In the 1980s, Red Cross blood banks came under much criticism for failing to administer tests to detect HIV in blood. A number of people were infected with tainted blood during blood transfusions during routine surgeries, and many died. Lawsuits were filed, and most settlements were made with confidentiality agreements that prevented the details from being made public.
In one such lawsuit filed in Los Angeles a well-known television producer, whose mother had died from a tainted transfusion during surgery, produced evidence the Red Cross had made an administrative decision not to test all blood because it was too expensive. (The cost would have been about $33 per test at the time.)
The controversy proved too much, and the Red Cross eventually promised to ensure the safety of the nation's blood supply. It has done so, but imperfectly.
In June 1991, the Red Cross closed a laboratory in Portland, Oregon, for allegedly supplying HIV-tainted blood to local hospitals. The Red Cross took the action only a day after a man who had been infected sued for $10 million.
Earlier, the Red Cross had refused to shut the facility, even after the Food and Drug Administration threatened to close it, citing lax record-keeping as one of the ways infective blood could find its way to hospitals.
There will be other minefields that will bring into question Mrs Dole's commitments to public health. Both Elizabeth and Bob Dole are closely aligned with the tobacco industry. Mr Dole's former chief of staff, Roderick DeArment, is a senior partner in the law firm representing the major tobacco companies in their fight against regulation.
In 1996, Mr Dole received more than $330,000 in campaign donations from those companies.
But what about Elizabeth? In 1987, while serving as Transportation Secretary in the Cabinet, Mrs Dole refused to ban smoking on airplanes, ignoring recommendations from the US Surgeon General and the national Academy of Sciences.
Moreover, the tobacco companies have escalated their contributions to the Red Cross during her tenure. From 1990 to 1995, the three leading tobacco companies donated $231,427 to the Red Cross. In 1995 alone, as anti-tobacco sentiment was growing and calls for regulation were increasing in Congress, they donated $265,530 to the Red Cross.

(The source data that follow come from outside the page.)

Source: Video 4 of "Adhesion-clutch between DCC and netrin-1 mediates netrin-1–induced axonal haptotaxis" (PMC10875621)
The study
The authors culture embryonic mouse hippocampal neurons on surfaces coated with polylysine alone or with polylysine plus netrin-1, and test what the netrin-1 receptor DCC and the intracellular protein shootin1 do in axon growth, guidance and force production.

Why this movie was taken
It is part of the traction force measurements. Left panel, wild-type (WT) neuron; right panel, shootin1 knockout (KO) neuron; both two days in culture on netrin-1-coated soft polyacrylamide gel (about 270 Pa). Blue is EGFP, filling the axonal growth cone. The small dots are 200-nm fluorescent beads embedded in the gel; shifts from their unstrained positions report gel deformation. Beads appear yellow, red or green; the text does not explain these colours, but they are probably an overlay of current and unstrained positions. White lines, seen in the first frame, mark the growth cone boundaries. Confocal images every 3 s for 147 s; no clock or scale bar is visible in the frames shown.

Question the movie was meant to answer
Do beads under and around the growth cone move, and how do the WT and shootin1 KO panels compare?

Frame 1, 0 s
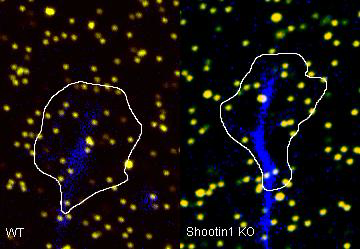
Each growth cone is the motile tip of a hippocampal axon, gripping netrin-1 fixed to a very soft gel. In growth cones generally, actin polymerises at the leading edge and flows rearward, driven by that polymerisation and by myosin II. Earlier work supports a clutch in which shootin1 links this flow, through cortactin, to adhesion receptors such as L1-CAM; here the study asks whether DCC, gripping netrin-1, is coupled in a similar way. An engaged clutch should drag the substrate rearward while the reaction favours advance; without shootin1, actin should slip and pull less. Beads in the gel report that pull.

Both growth cones are spread at the start, so losing shootin1 has not prevented this one from forming a growth cone. EGFP fills the thicker axon and central region, while the outlined periphery is nearly empty of signal, as expected of thin, actin-rich lamellipodia. The WT cone is broader and dimmer, but one cell per genotype, with unknown expression levels, says little about shape.

Most beads in both panels show their two presumed positions largely superimposed, giving no obvious large strain yet. Slight offsets in the KO panel also occur away from the cone, so they may reflect registration or focus. Traction must be judged from later movement beneath the cones relative to distant beads.

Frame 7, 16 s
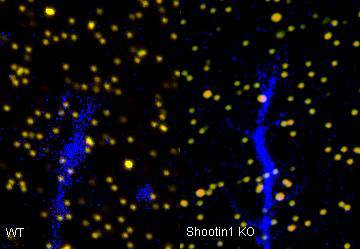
Neither growth cone has visibly changed its pull on the gel, but hardly any time has passed for it to do so. The opening image is held until about 14 s, so this interval contains only one real step of about 3 s. Actin features in hippocampal growth cones on L1-CAM flow rearward at about 4.5 micrometres per minute (PMC6080949), which would carry actin only about 0.2 micrometres in that step. Beads beneath both cones keep their places relative to distant beads, and most current and unstrained images still overlap. This says nothing yet about whether flow is coupled to netrin-1, and it does not separate WT from shootin1 KO. It gives a near-resting baseline for both panels.

EGFP shows more clearly in the WT central region and axon at the end of the interval. That is too fast for new protein synthesis, and a few seconds leave little time for cytoplasm to move in, so a focus or signal fluctuation is likely. Faint thin side extensions beside the KO axon may be filopodia, though they barely exceed noise. Bead tint and brightness shift even far from the KO cone, so they do not report traction.

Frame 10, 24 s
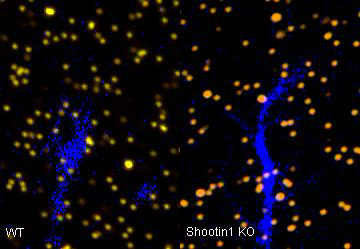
The shootin1 KO growth cone swings its leading end to one side, so losing shootin1 has not stopped it moving. The EGFP-filled tip leans over progressively across the interval, bending near the large bead, while the axon shaft behind stays in place. A lightly anchored tip could pivot this way as actin protrusion and microtubule bending shift to one flank; weak adhesion without shootin1 may contribute, but one cell cannot show that. Beads beneath the swinging tip keep their places relative to distant ones, so this movement did not visibly drag the gel. The KO beads' colour change is panel-wide, hence not traction.

The side extensions now persist as thin, straight processes from the KO axon, making filopodia more likely than noise.

In the WT cone, a bead at the edge of the central region and another under the axon show slight offsets between their presumed images, possibly local pull, though barely above flicker. Its EGFP dims and recovers within seconds, so the earlier brightening was probably focus or noise, not cytoplasm moving in.

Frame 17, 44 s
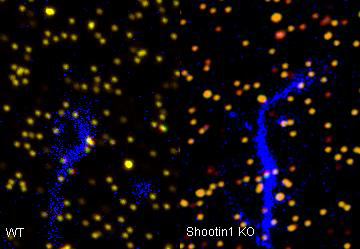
The WT growth cone now gives the first credible sign of pulling on the gel. Two beads at the rear of its EGFP-filled central region shift progressively from about 30 s, one of them by about a third of a bead's width at 44 s, while most distant beads stay overlapped. Both move the same way, sideways toward the middle of the outlined cone. Local strain that builds inward over seconds fits actin flow gripping netrin-1, probably through DCC and shootin1. In sensory-neuron growth cones, too, traction is strongest at the sides and points inward (PMC4624864). Offsets of the flank beads flicker from image to image, and one bead well outside the outline also steps toward the cone at 41 s while a closer bead stays put, so the evidence remains modest.

The WT cytoplasm also rearranges: the dense central mass thins and EGFP curves along one flank around a poorly filled area, perhaps as organelles and cytoplasm shift while actin remodels the cone.

The shootin1 KO tip wavers, then leans further sideways, so it remains motile. Beads beneath it stay largely superimposed. However, one bead under the KO shaft, at the base of the cone, moves forward by about a third of its width from 35 s, so this neuron may also strain the gel. Dim single-image beads appear across the KO panel, even far from the axon, suggesting focus drift rather than traction.

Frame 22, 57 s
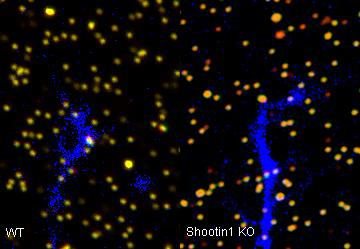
The shootin1 KO tip keeps reorganising without visibly hauling on the gel beneath it. Its EGFP-filled leading segment swings further sideways and draws in slightly. The stretch beyond the bend thins by about 49 s, and by 54-57 s cytoplasm is gathered in a small distal swelling joined to the shaft by a faint neck. Weakly held protrusions could collapse and let the tip pivot, with cytoplasm squeezed forward and back, though a shift out of focus could also thin the neck. Beads passed by the tip stay in place. The bead under the KO shaft holds its forward offset throughout, so the KO panel is not free of possible strain.

In the WT cone, the pull appears local and uneven. The clearest rear bead peaks at about two fifths of a bead's width near 46-52 s and then eases, its rear neighbour comes back toward overlap, and flank beads flicker. Clutch bonds letting go could allow this recoil. The bead outside the cone keeps the inward offset it gained at 41 s; it may report strain passed through the gel or another cell process, because a closer bead does not move.

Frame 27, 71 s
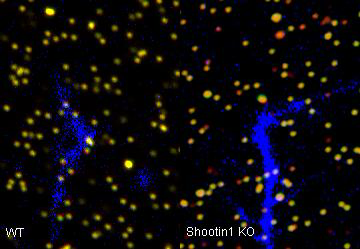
The shootin1 KO neuron now shows a small but sustained displacement while its tip still explores. From 63 s the large bead at the bend shifts back toward the shaft, then also sideways, by about a quarter of a bead's width by 71 s, several times the typical offset of distant beads. Some rearward pull therefore seems possible without shootin1, though one bead is thin evidence. A long, thin process appears ahead of the distal swelling between 60 and 63 s, then fades and changes angle by 71 s. Actin polymerisation could hardly build that length in 3 s, so an existing filopodium probably swung into focus. The swelling flattens into a strand while the shaft broadens at the bend, perhaps as cytoplasm drains back. Beads under this strand hold their places, and the offset bead under the shaft mostly returns.

The WT cone fills a tapering forward extension with EGFP, suggesting cytoplasm entering its leading side. Beads behind the central region stay mildly split. One beside the axon moves forward, toward the cone, from about 63 s, as expected if the shaft is under tension and drags its own grip points forward. The bead well outside the cone abruptly returns to near overlap at 71 s, which could be release or a non-traction change.

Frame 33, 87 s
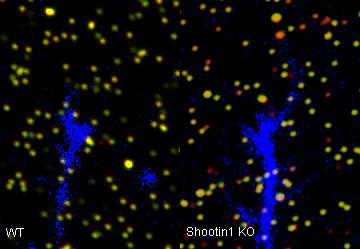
The shootin1 KO growth cone abandons its sideways probe and spreads a new front. Between 71 and 79 s the thin distal strand swings back toward the axon's line and fades, while cytoplasm collects at the former bend. From about 79 s EGFP pushes out on the opposite flank, making a broad, forked tip by 84-87 s. Actin probably protrudes there as the old strand loses support, so protrusion and steering persist without shootin1. Beads beside the new flank stay in place. The large bead ahead keeps its offset through 84 s; at 87 s the rearward part drops while the sideways part remains. Beside the shaft, a thin process extends toward a bead at 84-87 s and that bead shifts toward the process, as if a filopodium tugs it.

In the WT cone, cytoplasm refills the poorly filled area into a compact central mass, and the forward extension shortens. The rear bead that had moved most returns to overlap, as expected if clutch bonds release and the gel recoils. Pull appears elsewhere instead: a flank bead inside the outlined cone, beyond the EGFP, moves inward from about 74 s, and the bead beside the axon relaxes briefly and then shifts forward again. The grip therefore seems to change place rather than disappear. The bead outside the cone stays close to overlap.

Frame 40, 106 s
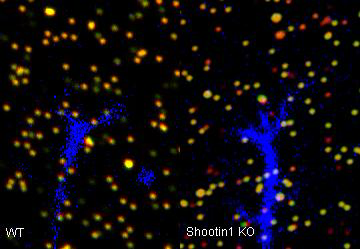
Both growth cones now split their leading edge into separate branches, so this behaviour does not require shootin1 in this cell. The WT cone first draws its cytoplasm into a tapering mass, then from about 95-98 s EGFP enters a long oblique branch and, by 106 s, a shorter opposing one. Actin probably built or already held these protrusions before cytoplasm filled them. The KO cone's broad front narrows into prongs as EGFP extends along one flank and thins between them.

From 95 s, WT beads across the whole panel change tint and gain similar edges, as a registration or intensity shift would produce. Against that shared shift, the flank bead beyond the EGFP remains displaced inward. A bead where the axon meets the cone's rear moves forward by about a third of its width from 90 to 106 s, its neighbour shifts sideways again, and one farther back along the shaft stays forward. This fits an axon under tension behind a contracting cone.

The KO neuron shows the largest single displacement so far. Beside a side process at its shaft, a bead is drawn toward the shaft from about 84 s, reaching most of a bead's width by 98 s. A second bead near the same process returns to overlap by about 101 s as its thin tip shortens, perhaps releasing a pull. The large bead ahead of the tip also shifts further rearward at 93-95 s. Gel pulling without shootin1 is therefore likely, at least beside the shaft.

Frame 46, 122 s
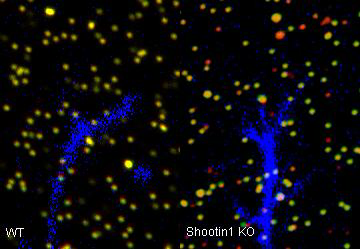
The WT growth cone favours one of its two branches. The oblique branch lengthens and fills with EGFP from about 112 s, while the shorter opposing branch fades and the central mass thins into a continuous band turning toward the favoured side. Probably actin and adhesion stabilise this branch, and microtubules and cytoplasm follow into it.

WT beads across the panel mostly return to overlap from 112-114 s, confirming that the widespread edges were not traction. The flank bead beyond the EGFP also relaxes by 122 s. Two beads where the axon meets the cone's rear stay displaced against this cleaner background: one points forward along the axon, the other sideways toward the favoured branch. That suggests tension between shaft and cone, passed to the gel at separate grip points. The bead farther back along the shaft lets go at about 117 s. Beads under the new branch itself stay close to overlap, so its advance causes no visible strain there.

The shootin1 KO cone keeps its fork: the sideways prong shortens and turns forward, and a faint process appears on the other side of the shaft from 114 s. The large bead ahead stays displaced back and sideways, while distant KO beads change tint without moving more, so the offset is local. The bead beside the first side process remains drawn toward the shaft. The KO neuron therefore still appears to strain the gel at a few points.

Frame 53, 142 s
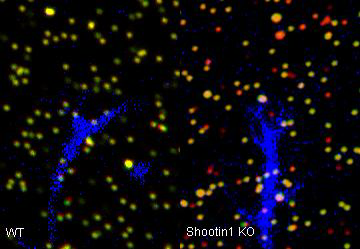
The WT growth cone consolidates around its fork. The oblique branch loses its broad, diffuse end and narrows to a shorter taper, while EGFP condenses at its base and a stub of the opposing branch reappears. The favoured branch persists but is not advancing, perhaps because its protrusion is retracting or cytoplasm is draining back.

Strain beside the WT axon spreads backward. The two beads at the cone's rear keep part of their offset. Farther back along the shaft, one bead moves forward again from about 131 s and another from 133 s, the second by about two thirds of a bead's width at 142 s. Both move toward the cone, as expected if the cone or shaft contracts against new grip points there. A flank bead also shifts inward from 133 s. The bead well outside the cone shifts toward it again from 131-136 s, so caution remains.

The shootin1 KO cone folds its sideways prong in by 131 s, and its tip becomes a ragged brush. EGFP reaches the large bead ahead, whose rearward offset is lost at 133 s while its sideways offset remains. Pull is clearest beside the shaft: the bead near the first side process stays drawn toward the shaft, and one near the newer process on the other side shifts rearward from 131 s. Coupling that needs no shootin1 could act through these side processes.

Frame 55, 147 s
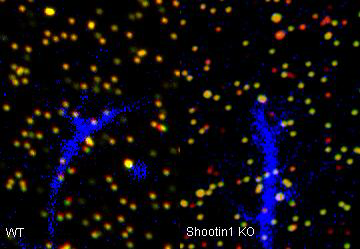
The shootin1 KO growth cone resolves its ragged tip into one main leading process: EGFP thins on one flank by 144 s, then fills the other as a tapering strand beneath the large bead by 147 s. Protrusion probably weakened on one side while cytoplasm entered the other, so choosing a direction does not require shootin1 here. Beside the shaft, the bead long drawn toward it returns close to overlap at 147 s, and the one near the newer process on the other side has partly moved back. Recoil within seconds, while both side processes remain, fits an elastic gel being let go.

The WT oblique branch regains a long, thin taper from 144 s; cytoplasm probably re-entered an existing protrusion. The opposing branch also refills. WT beads gain similar edges panel-wide at 147 s, which is not traction; beyond that shared shift, the two beads beside the shaft stay displaced forward.

Overall, both cones remain motile. By the last 30 s, beads inside the WT outline are offset about twice as far as distant WT beads on average, whereas beads inside the KO outline are offset no more than distant KO beads. Local strain under the cone is thus more convincing in WT, but the KO shaft also pulls, and one cell each cannot establish the difference.

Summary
A growth cone pulls on its substrate when actin flowing rearward is coupled to gripped netrin-1. The study asks whether DCC and shootin1 form that clutch; beads in the soft gel report the pull. The opening image is held until about 14 s, so the real recording runs from there to the end.

At the start both cones were spread and most bead images overlapped. From about 30 s, beads at the rear of the WT central region shifted toward the middle of the cone, then relaxed by 87 s. A flank bead moved inward between 74 and about 115 s. Beads along the WT axon moved forward, toward the cone: one on and off from 63 s, one at the cone's rear from 90 s, and one farther back by about two thirds of a bead's width at 142 s. Grip thus seemed to change place, with the axon under tension. WT cytoplasm filled a forward extension by 71 s, then an oblique branch that persisted from 95-98 to 147 s.

The shootin1 KO tip leaned sideways from 24 s, thinned into a side strand by 71 s, swung back and spread a new front by 87 s, forked by 106 s, and had one main leading process by 147 s. Cytoplasm was thus redirected in both cells. Most beads under the KO cone stayed in place, but a few moved for a minute or more.

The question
Yes, some beads move in both panels, and those under the cone move somewhat more in WT. Over the last 30 s, beads inside the WT outline were offset about twice as far on average as distant WT beads, whereas beads inside the KO outline were offset no more than distant KO beads. WT displacements point inward or forward along the axon, as a contracting cone would pull. The KO neuron is not silent: the large bead at its tip was displaced back and sideways from 63 to about 131 s, and a bead beside a side process of the shaft was drawn toward the shaft by most of its width from 98 to 142 s, as large as any WT movement. This is consistent with weaker, not absent, coupling under the cone without shootin1. A WT bead outside the cone also moved at 41-68 s and after 131 s, some beads close to moving ones stayed still, and WT edges spread panel-wide at 95-112 and 147 s, so confidence is limited. One cell per genotype cannot establish a difference in force.

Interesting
1. The shootin1 KO tip swept widely while its shaft stayed put, then formed a new front (24-87 s). Weak anchorage may let the tip pivot, leaving protrusion intact. I am confident of the movement, but not of its cause. Imaging F-actin and adhesions in many WT, KO and rescued cones, and measuring tip angle, would test it.

2. A bead beside a side process of the KO shaft was drawn toward the shaft from about 84 s and sprang back at 147 s, while a second bead near the same process was tugged at 84-95 s. Shaft filopodia might pull through another linker. The displacement is clear, but the EGFP does not show what pulled. Actin labelling with drift-corrected traction maps, before and after actin disruption, would test it.

3. An EGFP patch separate from the WT cone moved gradually toward the large bead between 14 and 147 s; that bead shifted only slightly, late on. The patch could be another neurite's tip, an axon fragment, or part of this neuron joined out of focus. The movement is fairly clear, but its identity is unknown. Membrane labelling, z-stacks and a wider field would show whether it is connected.

In contrast to the polished image of the Red Cross, there is the reality of how efficient its delivery of services really is. In Honduras in the aftermath of Hurricane Mitch, there was minimal Red Cross presence on the streets and in rural communities. Many asked: "Where is the Red Cross?"
Late last year, the Minnesota Attorney General issued a scathing report accusing the organisation of failing to deliver relief to flood victims in the 1997 Red River valley floods.
Mrs Dole, who has never been elected to public office, will find a presidential campaign unlike any other appointment. She will face these and other uncomfortable questions if she decides to run.